Tra le tante cose che avresti potuto scegliere di fare finito di giocare, perché hai scelto proprio questa? “Ci sono tanti motivi. Questo tipo di vita mi ha sempre attratto ma non ho mai avuto modo di poterla fare. Penso che per scegliere la terra ci voglia coraggio, almeno quanto me ne è servito per decidere di smettere di giocare. A quel punto, a 37 anni, mi sono trovato con il problema di reinventarmi una vita lavorativa. Io credo che lavoro richiama lavoro, ci vuole tempo e pazienza ma ho fatto questa scelta perché la natura mi da libertà. Sono cresciuto stando sempre all’ aperto, sono un po’ ‘selvaggio’ e questo è un modo per continuare a vivere all’ aria aperta percio’ sono contentissimo della situazione che mi sono creato e di poterla condividere con questi animali meravigliosi. Certo ci vuole costanza, determinazione, ma è una vita che insegna molto. Devi dare alla terra qualcosa ogni giorno, se poi vuoi dalla terra qualcosa in cambio.”

Hai scelto di allevare asine ragusane, perché? “Perché sono animali straordinari, hanno servito per secoli l’ uomo, le famiglie, gli eserciti, ora sono dimenticati e in difficoltà e ho pensato che, dedicandomi a loro, posso raggiungere due obbiettivi: dare una mano a loro, che sono in via di estinzione, e renderli utili per chi ha bisogno.”

Utili a cosa? “Farò produrre loro del latte che ha molte proprietà positive, ma soprattutto le usero ‘ per l’ ‘onoterapia’, una forma di ‘pet therapy’ per aiutare chi, in particolare bambini disabili ma non solo, ha difficoltà nella socializzazione e altri problemi. Gli asini sono gli animali ideali per questo tipo di cure. Al contrario di quello che si dice, sono estremamente intelligenti e sono piu’ mansueti dei cavalli, hanno meno istinto di competizione, io li sto abituando al contatto umano e loro rispondono benissimo, e imparano tanto, riescono a mantenere la memoria di quello che gli si insegna. Le persone che vengono in contatto con loro possono sperimentare una nuova forma di comunicazione che va oltre il verbale, imparare a prendere coscienza delle proprie sensazioni.”

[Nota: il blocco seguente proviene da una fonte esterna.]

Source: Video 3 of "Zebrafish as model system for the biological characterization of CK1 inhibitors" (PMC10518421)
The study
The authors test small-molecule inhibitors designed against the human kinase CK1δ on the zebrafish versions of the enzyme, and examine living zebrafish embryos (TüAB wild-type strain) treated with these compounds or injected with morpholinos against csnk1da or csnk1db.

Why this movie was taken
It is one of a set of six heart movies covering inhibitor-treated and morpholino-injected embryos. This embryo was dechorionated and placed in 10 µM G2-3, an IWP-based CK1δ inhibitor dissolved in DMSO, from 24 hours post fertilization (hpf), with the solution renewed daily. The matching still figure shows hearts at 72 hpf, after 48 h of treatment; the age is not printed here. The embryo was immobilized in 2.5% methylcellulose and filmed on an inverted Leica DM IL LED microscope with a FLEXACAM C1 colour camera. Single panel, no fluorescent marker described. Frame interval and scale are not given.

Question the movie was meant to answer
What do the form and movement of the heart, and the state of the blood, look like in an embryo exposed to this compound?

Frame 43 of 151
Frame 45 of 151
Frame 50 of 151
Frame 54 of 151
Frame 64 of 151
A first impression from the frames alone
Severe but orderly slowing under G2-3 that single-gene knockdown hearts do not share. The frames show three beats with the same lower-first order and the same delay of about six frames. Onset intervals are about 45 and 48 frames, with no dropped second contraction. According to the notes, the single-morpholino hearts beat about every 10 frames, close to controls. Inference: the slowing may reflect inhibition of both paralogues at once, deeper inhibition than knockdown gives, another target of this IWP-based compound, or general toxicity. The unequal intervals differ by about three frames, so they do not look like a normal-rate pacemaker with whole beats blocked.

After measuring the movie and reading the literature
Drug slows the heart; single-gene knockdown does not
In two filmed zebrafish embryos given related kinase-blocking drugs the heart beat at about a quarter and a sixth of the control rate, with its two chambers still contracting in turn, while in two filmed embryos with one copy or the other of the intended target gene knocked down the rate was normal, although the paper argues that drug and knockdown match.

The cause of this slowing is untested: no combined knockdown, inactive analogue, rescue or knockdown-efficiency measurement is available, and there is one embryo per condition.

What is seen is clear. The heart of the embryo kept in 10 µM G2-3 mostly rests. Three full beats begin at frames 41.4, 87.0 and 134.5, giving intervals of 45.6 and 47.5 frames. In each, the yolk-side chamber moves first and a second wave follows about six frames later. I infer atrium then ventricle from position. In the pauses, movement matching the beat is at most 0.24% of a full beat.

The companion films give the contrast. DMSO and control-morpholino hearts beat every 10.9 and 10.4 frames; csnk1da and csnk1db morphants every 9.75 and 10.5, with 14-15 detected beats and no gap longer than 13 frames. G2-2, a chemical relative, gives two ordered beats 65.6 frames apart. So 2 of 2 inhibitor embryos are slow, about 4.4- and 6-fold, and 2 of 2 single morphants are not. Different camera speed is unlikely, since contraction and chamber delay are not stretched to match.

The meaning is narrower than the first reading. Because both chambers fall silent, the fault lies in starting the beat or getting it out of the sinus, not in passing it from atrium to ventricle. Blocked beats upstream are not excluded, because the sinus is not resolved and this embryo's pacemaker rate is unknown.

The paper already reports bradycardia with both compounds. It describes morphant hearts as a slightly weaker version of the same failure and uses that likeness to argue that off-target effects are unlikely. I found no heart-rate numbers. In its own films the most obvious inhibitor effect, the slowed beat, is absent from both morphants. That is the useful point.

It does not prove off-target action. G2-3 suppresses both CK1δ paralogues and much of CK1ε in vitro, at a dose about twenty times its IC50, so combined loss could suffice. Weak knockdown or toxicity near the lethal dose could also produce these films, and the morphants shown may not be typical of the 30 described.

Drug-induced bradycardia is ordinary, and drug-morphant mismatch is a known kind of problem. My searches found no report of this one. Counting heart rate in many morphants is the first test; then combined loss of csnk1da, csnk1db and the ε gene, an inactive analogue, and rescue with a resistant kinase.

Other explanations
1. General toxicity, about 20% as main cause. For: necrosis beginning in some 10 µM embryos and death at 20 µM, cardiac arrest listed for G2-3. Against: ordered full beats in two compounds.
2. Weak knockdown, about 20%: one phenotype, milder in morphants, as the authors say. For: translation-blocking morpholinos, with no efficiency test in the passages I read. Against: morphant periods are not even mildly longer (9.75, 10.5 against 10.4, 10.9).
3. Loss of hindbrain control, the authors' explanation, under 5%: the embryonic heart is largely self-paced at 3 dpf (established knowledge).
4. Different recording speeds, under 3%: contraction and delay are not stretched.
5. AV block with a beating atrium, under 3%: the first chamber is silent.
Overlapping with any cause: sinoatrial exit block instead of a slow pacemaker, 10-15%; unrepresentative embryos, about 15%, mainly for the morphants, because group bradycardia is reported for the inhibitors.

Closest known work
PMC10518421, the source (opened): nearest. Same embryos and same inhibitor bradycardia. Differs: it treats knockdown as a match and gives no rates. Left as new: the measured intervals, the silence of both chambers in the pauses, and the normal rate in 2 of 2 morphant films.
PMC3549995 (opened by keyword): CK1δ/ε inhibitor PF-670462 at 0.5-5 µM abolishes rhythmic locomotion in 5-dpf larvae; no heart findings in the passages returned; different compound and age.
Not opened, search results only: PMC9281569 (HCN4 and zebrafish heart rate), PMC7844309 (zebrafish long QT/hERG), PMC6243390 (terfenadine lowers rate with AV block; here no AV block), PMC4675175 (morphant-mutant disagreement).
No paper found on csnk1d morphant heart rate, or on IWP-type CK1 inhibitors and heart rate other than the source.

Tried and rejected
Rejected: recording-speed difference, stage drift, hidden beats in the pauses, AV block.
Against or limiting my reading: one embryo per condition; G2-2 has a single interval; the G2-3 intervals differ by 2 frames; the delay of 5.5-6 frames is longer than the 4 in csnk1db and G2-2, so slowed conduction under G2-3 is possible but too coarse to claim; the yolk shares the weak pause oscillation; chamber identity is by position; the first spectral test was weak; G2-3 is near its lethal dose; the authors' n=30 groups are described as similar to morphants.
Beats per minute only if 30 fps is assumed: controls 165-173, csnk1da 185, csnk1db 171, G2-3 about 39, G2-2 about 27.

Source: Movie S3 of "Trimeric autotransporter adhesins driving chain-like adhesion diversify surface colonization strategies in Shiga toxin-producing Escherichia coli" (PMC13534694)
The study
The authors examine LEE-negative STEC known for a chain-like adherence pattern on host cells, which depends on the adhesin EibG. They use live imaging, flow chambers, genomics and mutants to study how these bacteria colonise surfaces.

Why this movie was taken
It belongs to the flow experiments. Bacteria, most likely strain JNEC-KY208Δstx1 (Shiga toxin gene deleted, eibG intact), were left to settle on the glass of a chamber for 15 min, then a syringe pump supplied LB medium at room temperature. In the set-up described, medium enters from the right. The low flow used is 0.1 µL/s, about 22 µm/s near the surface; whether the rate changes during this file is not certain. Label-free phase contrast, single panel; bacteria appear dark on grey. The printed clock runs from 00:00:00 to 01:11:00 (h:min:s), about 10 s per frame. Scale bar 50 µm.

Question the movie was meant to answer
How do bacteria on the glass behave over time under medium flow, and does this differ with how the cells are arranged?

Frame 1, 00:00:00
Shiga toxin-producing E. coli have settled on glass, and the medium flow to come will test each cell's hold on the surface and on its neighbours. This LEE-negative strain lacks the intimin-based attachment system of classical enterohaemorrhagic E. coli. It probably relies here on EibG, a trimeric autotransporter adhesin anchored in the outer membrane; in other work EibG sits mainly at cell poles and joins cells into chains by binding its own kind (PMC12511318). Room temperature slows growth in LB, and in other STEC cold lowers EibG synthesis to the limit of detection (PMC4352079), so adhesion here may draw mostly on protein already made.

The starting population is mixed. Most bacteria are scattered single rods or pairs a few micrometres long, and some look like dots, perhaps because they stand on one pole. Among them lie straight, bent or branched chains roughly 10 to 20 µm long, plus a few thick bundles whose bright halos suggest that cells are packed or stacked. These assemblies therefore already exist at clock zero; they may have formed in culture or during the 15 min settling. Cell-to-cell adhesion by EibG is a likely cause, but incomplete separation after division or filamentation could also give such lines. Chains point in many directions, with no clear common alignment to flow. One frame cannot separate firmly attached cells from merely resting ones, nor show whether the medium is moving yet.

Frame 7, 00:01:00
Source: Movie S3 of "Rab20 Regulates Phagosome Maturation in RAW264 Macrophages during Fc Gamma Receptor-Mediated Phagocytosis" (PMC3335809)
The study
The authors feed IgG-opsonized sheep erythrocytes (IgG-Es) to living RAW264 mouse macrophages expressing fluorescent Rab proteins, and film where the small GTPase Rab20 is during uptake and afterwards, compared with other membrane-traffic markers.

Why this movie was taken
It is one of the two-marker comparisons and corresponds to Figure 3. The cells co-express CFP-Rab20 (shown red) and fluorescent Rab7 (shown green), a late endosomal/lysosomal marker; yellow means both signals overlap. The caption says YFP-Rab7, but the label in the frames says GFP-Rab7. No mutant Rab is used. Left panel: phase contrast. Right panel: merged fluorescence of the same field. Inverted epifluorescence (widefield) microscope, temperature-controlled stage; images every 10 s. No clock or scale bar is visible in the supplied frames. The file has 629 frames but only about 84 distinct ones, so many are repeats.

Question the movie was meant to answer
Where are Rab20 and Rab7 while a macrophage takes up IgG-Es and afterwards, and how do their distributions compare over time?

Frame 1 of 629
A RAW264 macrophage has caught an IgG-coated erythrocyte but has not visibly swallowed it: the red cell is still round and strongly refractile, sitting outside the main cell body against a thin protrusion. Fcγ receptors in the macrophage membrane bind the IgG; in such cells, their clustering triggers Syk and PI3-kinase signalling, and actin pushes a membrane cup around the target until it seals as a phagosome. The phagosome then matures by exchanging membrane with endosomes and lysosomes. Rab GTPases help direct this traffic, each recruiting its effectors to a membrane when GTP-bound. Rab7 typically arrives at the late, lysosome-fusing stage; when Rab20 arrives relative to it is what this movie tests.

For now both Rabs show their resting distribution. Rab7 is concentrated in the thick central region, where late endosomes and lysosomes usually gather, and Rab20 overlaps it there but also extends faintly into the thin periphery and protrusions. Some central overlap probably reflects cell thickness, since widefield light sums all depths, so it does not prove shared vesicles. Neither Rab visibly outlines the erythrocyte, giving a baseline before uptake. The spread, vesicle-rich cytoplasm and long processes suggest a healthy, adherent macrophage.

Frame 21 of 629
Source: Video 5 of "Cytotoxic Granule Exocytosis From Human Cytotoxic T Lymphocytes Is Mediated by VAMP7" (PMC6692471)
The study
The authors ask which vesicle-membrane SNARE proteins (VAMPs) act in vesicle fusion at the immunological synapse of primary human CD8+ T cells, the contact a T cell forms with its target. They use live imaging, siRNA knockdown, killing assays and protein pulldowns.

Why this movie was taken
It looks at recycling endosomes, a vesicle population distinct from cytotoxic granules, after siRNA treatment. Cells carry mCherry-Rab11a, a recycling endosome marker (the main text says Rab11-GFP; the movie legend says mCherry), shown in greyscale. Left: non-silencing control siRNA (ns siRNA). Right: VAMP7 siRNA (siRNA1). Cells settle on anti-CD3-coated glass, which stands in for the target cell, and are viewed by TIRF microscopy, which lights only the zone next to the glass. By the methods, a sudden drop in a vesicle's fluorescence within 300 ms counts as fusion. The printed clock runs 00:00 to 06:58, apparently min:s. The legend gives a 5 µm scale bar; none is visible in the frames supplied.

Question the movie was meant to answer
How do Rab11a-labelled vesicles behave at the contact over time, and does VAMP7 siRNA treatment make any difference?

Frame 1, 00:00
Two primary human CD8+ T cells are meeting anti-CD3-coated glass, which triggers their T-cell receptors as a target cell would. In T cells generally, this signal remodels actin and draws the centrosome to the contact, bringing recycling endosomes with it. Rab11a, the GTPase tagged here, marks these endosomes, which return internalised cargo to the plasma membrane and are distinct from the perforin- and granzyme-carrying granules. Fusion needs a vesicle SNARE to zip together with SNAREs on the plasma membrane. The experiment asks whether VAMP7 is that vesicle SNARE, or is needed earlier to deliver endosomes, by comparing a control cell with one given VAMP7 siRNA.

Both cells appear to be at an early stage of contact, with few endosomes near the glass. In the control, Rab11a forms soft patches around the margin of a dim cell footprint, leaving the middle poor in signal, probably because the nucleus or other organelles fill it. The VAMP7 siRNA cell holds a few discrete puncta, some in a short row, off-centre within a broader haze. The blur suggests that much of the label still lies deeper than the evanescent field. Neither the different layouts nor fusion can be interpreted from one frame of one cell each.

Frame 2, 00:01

E insieme all’ onoterapia, che altro ci sarà nella ‘Terra dei bambini’? “Una fattoria didattica, dove possano venire bimbi di tutte le età, anche con le scuole, a imparare che cosa si fa in una fattoria, come coltivare i prodotti della terra, come rapportarsi con gli animali. La fattoria sarà costruita in blocchetti di paglia, tutto superecologico, è questa la strada del futuro, e le nuove generazioni devono impararlo presto.”

In quanti lavorate a ‘Terra dei bambini’? “Per ora siamo in due, e il lavoro è tantissimo.”

Com’é la tua giornata?“Sveglia presto, cura dell’ orto, poi mi occupo degli animali, tutto quello (tanto) che c’è da fare durante la giornata.”